This script lists all repositories for a project, not only a github or gitlab org (as in the PMI). In cases where a project (e.g. Eclipse Kuksa) has repos both in the GitHub Eclipse org (e.g. https://github.com/eclipse/kuksa.val) and in their own project org (e.g. https://github.com/eclipse-kuksa), it lists them all.
The script also lists repositories that are empty, and repositories that are used for websites (in case you wondered).
This is the problem with the Projects endpoint... I've already had to interpret and extrapolate from it twice. It would be good to have one single endpoint that gives us all of the information.
@epoirier The code that I've provided uses GitHub APIs to identify repositories in GitHub orgs, the GitLab API to identify repositories (recursively) in GitLab groups, and then adds repositories that are listed individually. The Java version uses actual libraries to do this. The PHP version makes REST calls directly and interprets the JSON results.
I have tried to use the excluded groups feature where I can, but you'll likely notice that I've had to hardcode a few exceptions to avoid, for example, including the OpenJDK repositories that Adoptium clones as "project repositories" (and similar for Oniro). I need to try hard to configure projects using the exclusion features so that I can remove the hard coded content.
You'll also notice that the Java implementation hardcodes fewer exceptions. This is because the context in which that implementation is used never encounters Adoptium or Oniro.
The script also lists repositories that are empty, and repositories that are used for websites (in case you wondered).
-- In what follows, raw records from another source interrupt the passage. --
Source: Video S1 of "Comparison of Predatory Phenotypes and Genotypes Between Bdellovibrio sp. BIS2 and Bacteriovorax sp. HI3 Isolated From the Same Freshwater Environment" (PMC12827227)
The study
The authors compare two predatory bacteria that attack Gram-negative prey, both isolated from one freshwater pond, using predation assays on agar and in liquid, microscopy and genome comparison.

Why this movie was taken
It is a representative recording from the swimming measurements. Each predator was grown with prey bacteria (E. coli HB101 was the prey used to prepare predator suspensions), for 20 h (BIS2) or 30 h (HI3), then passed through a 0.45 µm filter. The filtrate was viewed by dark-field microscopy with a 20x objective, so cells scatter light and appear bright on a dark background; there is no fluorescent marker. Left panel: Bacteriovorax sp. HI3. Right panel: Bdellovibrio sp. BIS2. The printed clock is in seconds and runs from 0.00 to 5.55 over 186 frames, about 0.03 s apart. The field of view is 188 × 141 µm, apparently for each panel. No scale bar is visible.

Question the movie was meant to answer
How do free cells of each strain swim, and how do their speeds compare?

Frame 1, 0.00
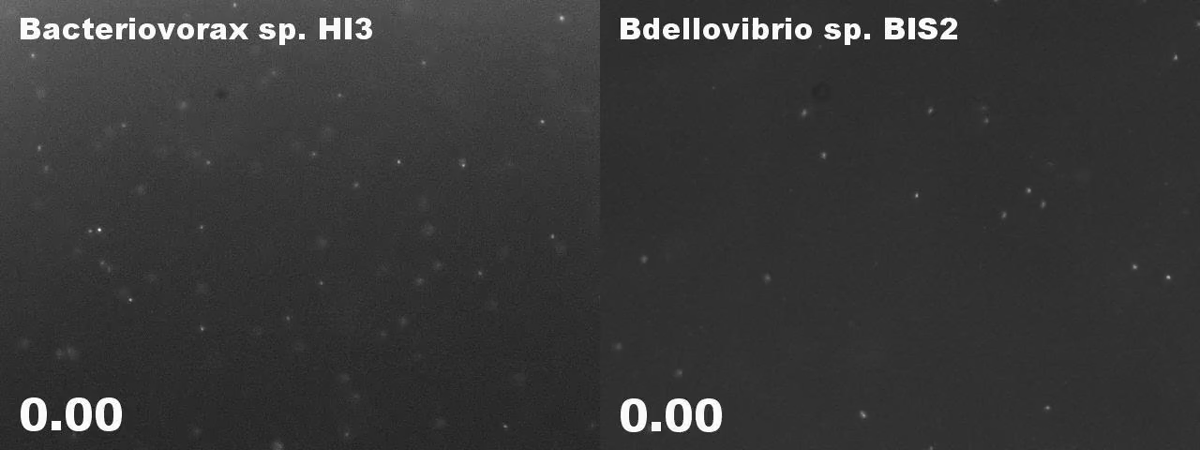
The free-swimming, prey-seeking cells of two predatory bacteria are filmed here, before they meet anything to eat. In well-studied *Bdellovibrio* and *Bacteriovorax*, such attack-phase cells are small curved rods that generally swim with one sheathed polar flagellum, whose rotary motor runs on the ion gradient across the inner membrane. They do not divide in this state; swimming spends stored energy on raising the chance of colliding with prey. After attachment, a typical predator enters the prey periplasm, digests the host, grows as a filament, then septates and releases new motile progeny.

Filtering at 0.45 µm should have removed most intact *E. coli* and occupied prey, so the points scattering light are probably mainly released predators, though small debris could look similar. The recording therefore probes swimming itself: speed, path shape and the share of cells that move.

At this moment both populations are dispersed as mostly separate cells. HI3 shows more of them, many as faint discs lying above or below the focal plane, whereas BIS2 is sparser; this reflects the suspensions' density, not swimming ability. One still cannot tell swimmers from drifting cells, and flagella and cell curvature are unresolved, so relative speed remains open.

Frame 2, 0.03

FYI, I started experimenting with some code that tries to determine whether or not a repository has "interesting" content. A repository that only contains a README, LICENSE, ... is not interesting (in an initial contribution review context, we would skip an uninteresting repository until it becomes interesting). I'll likely push that update later today.
It might be helpful to include some metadata along with the list of repositories.
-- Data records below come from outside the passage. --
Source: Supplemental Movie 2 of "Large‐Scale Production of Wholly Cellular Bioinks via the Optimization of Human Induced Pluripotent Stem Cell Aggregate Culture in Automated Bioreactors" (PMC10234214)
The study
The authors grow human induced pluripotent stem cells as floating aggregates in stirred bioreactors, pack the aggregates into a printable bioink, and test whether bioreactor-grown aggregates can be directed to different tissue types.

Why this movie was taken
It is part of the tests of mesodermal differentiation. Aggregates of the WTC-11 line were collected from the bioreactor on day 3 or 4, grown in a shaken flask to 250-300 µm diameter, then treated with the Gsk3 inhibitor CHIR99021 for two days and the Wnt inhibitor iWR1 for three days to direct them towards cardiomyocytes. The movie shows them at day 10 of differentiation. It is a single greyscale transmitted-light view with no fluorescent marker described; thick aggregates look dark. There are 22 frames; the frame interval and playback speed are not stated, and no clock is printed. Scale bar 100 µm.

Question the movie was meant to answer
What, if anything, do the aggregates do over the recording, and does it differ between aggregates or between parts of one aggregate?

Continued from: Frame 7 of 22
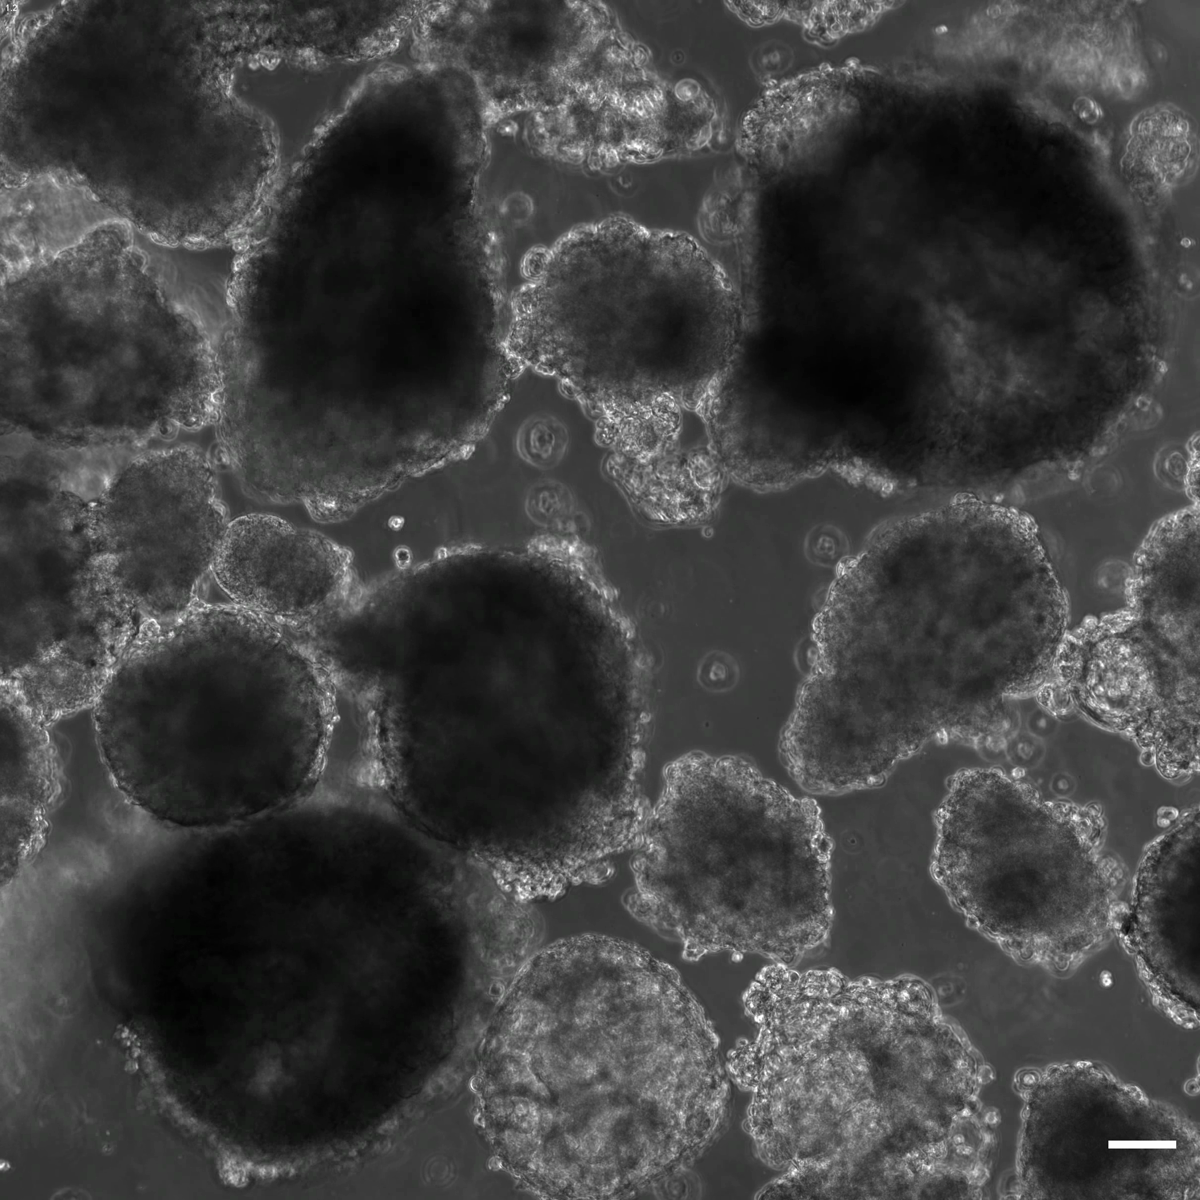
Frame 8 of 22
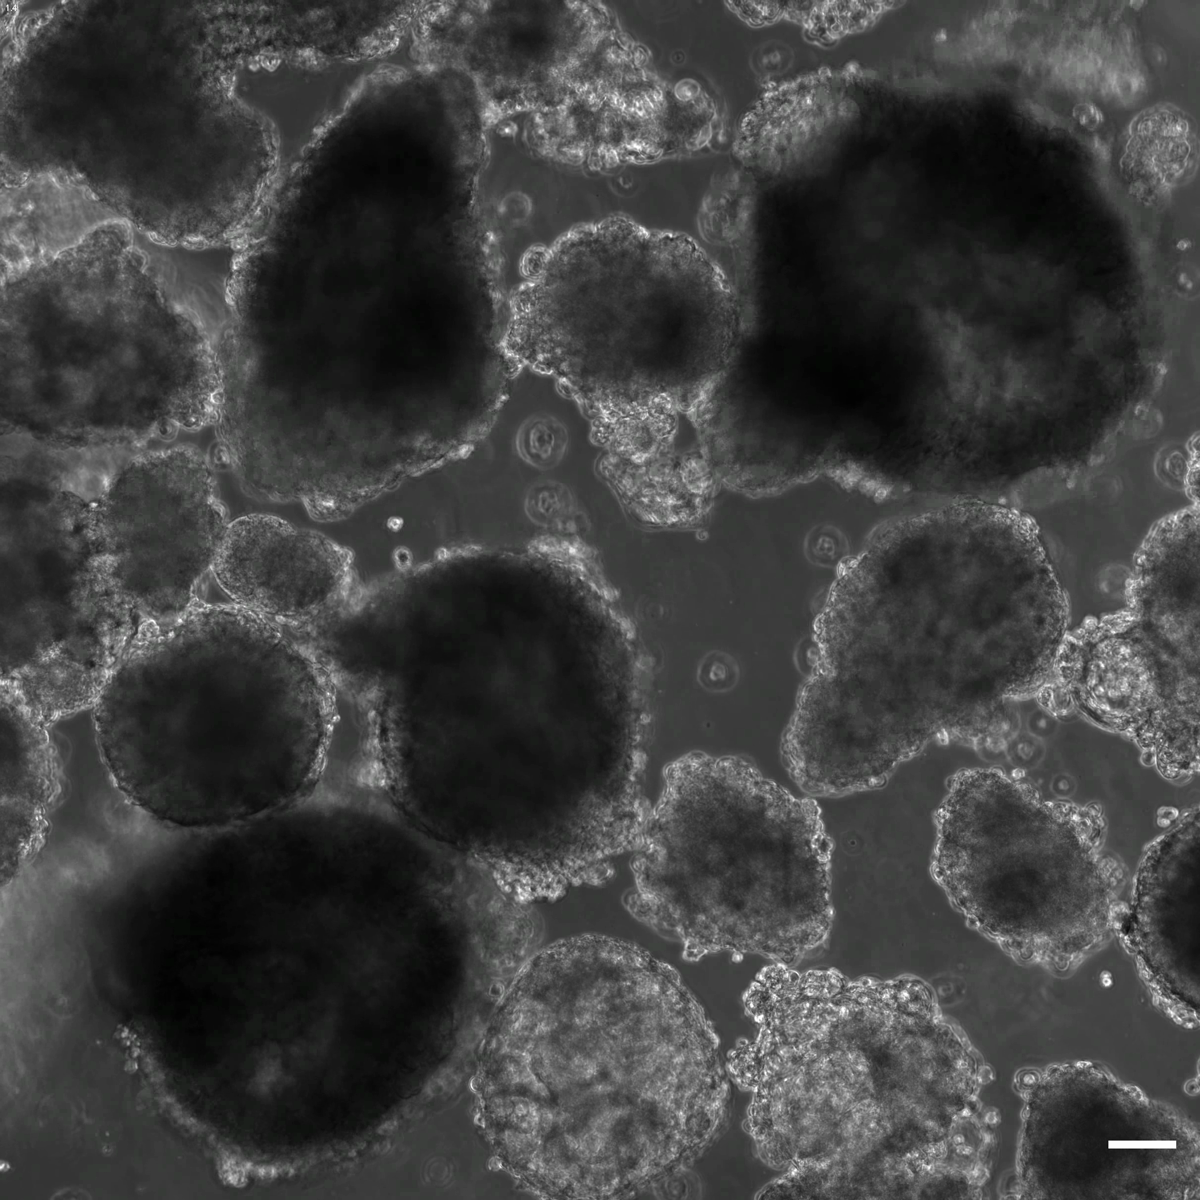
The largest aggregate has moved a second time, the strongest evidence so far for a rhythm. Its left flank pushes outward, its interior shading rearranges, and its small upper-left shoulder and the pale hanging clump shift the same way by about 10-15 µm, repeating frame 3. A loose cell below the clump follows over a shorter distance, probably carried passively. Such recurrence fits a renewed wave of calcium release and sarcomere shortening, although whether the flank itself shortens or is displaced by tissue contracting elsewhere remains unclear.

The repeat comes five frames after the first, about 1 s if the counter is in seconds. The elongated aggregate's two outward movements (frames 2 and 7) have similar spacing, each preceding the largest aggregate by about one frame. A small aggregate touches both, so delayed coupling is possible, but similar independent rates would look the same.

The left-hand cluster stays near its relaxed position with no second twitch, suggesting a slower or separate pacemaker.

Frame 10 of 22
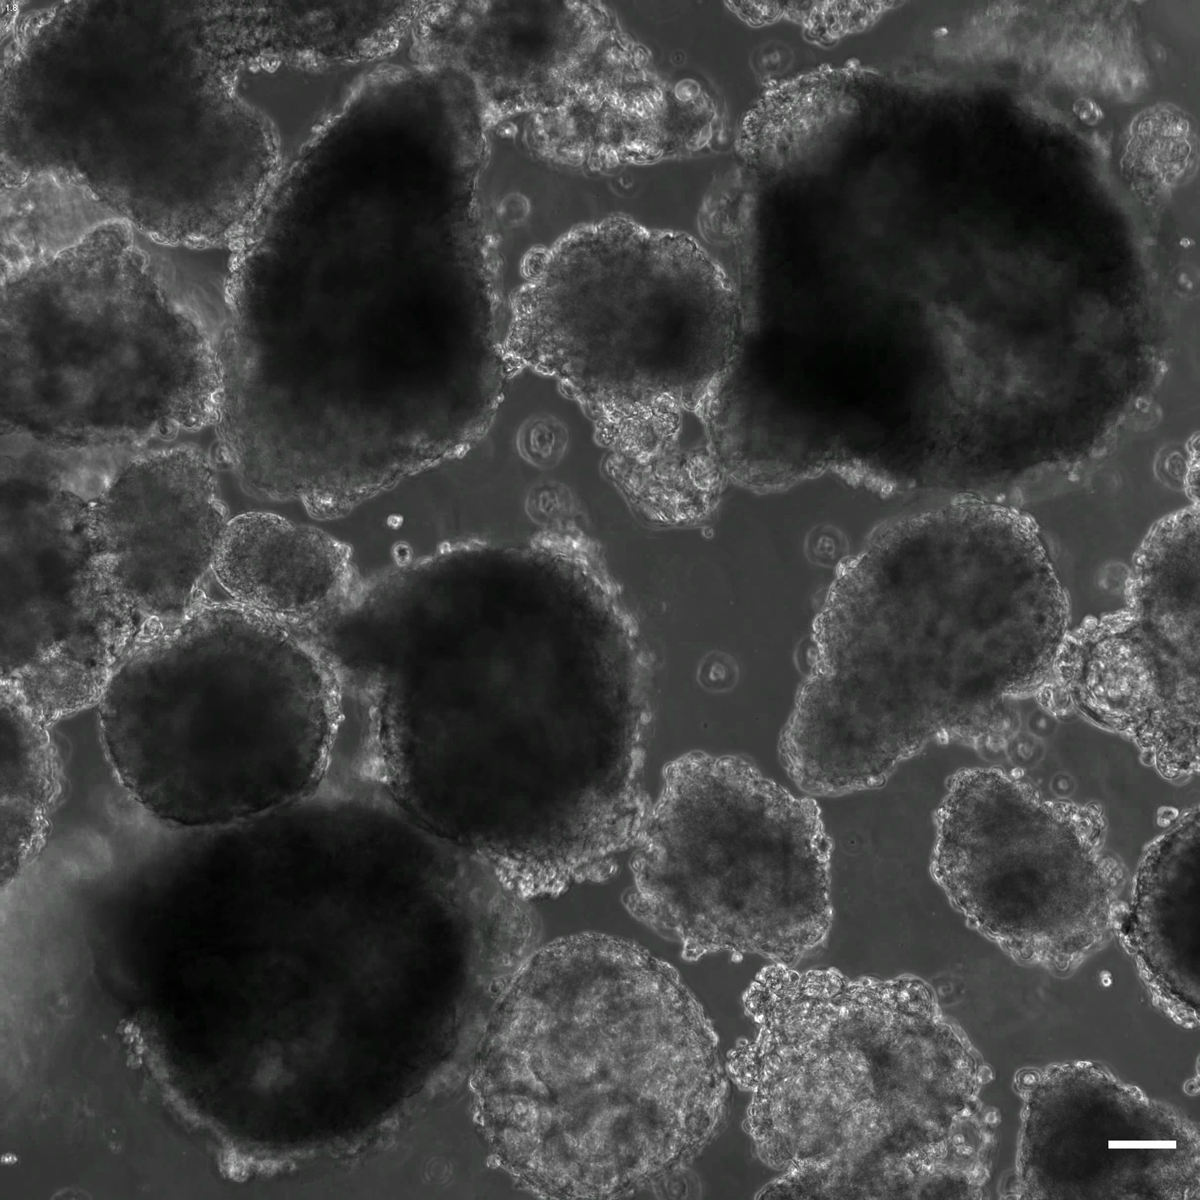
The left-hand cluster shows a second round of movement that splits into two separate contractions. In frame 9 the central aggregate twists, its right margin dipping by about 6 µm while the round aggregate is drawn a few micrometres toward it; the lower-left aggregate's bottom edge stays still. Only in frame 10 does the lower-left aggregate contract, its bottom edge rising by about 10 µm and lifting the central aggregate's upper border by about 8 µm. In frame 3 these two movements began together; now they are one frame apart. Their intervals are six frames (1.2 s if the counter is in seconds) for the central-round pair and seven (1.4 s) for the lower-left aggregate. Two pacemakers in one touching cluster probably explain this: the aggregates pull on one another without sharing excitation, although each estimate rests on one interval.

Meanwhile the upper aggregates return. The elongated aggregate's lower edge is back at rest by frame 9, while the largest aggregate and its pale clump hold their displaced position through frame 9 and recoil by frame 10. The bean-shaped aggregate's lobe shifts a third time in frame 10, by about 2 µm. The translucent round aggregate moves about 2 µm with the lower-left contraction, probably passively, and the cobbled one is still.

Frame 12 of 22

e.g., it would be helpful to know whether or not the repository isEmpty or hasInterestingContent
I suggested that we extend our existing Project API to ensure that all GitHub and Gitlab repos URLs are included in the body. This data should be available to us via the Dash database.
We used to track all the GitHub and GitLab repos in the PMI but over time, the purpose of those fields changed when we started to track GL groups and GH orgs.
This should not replace the existing GitLab and GitHub fields. The idea here is to merge these 2 datasets and remove duplicates.
These changes may have an impact on our sync script. We will need to ensure that @zacharysabourin and @malowe are involved before we deploy any changes to our API.
I plan to make this an MBO for us to implement this functionality in D9 in Q1. It will go live when the PMI D9 is ready for production.
@epoirier Can you share a link from staging to allow @wbeaton and @bbaldassari2kd to review the changes and provide feedback on the format if they have any special requirements?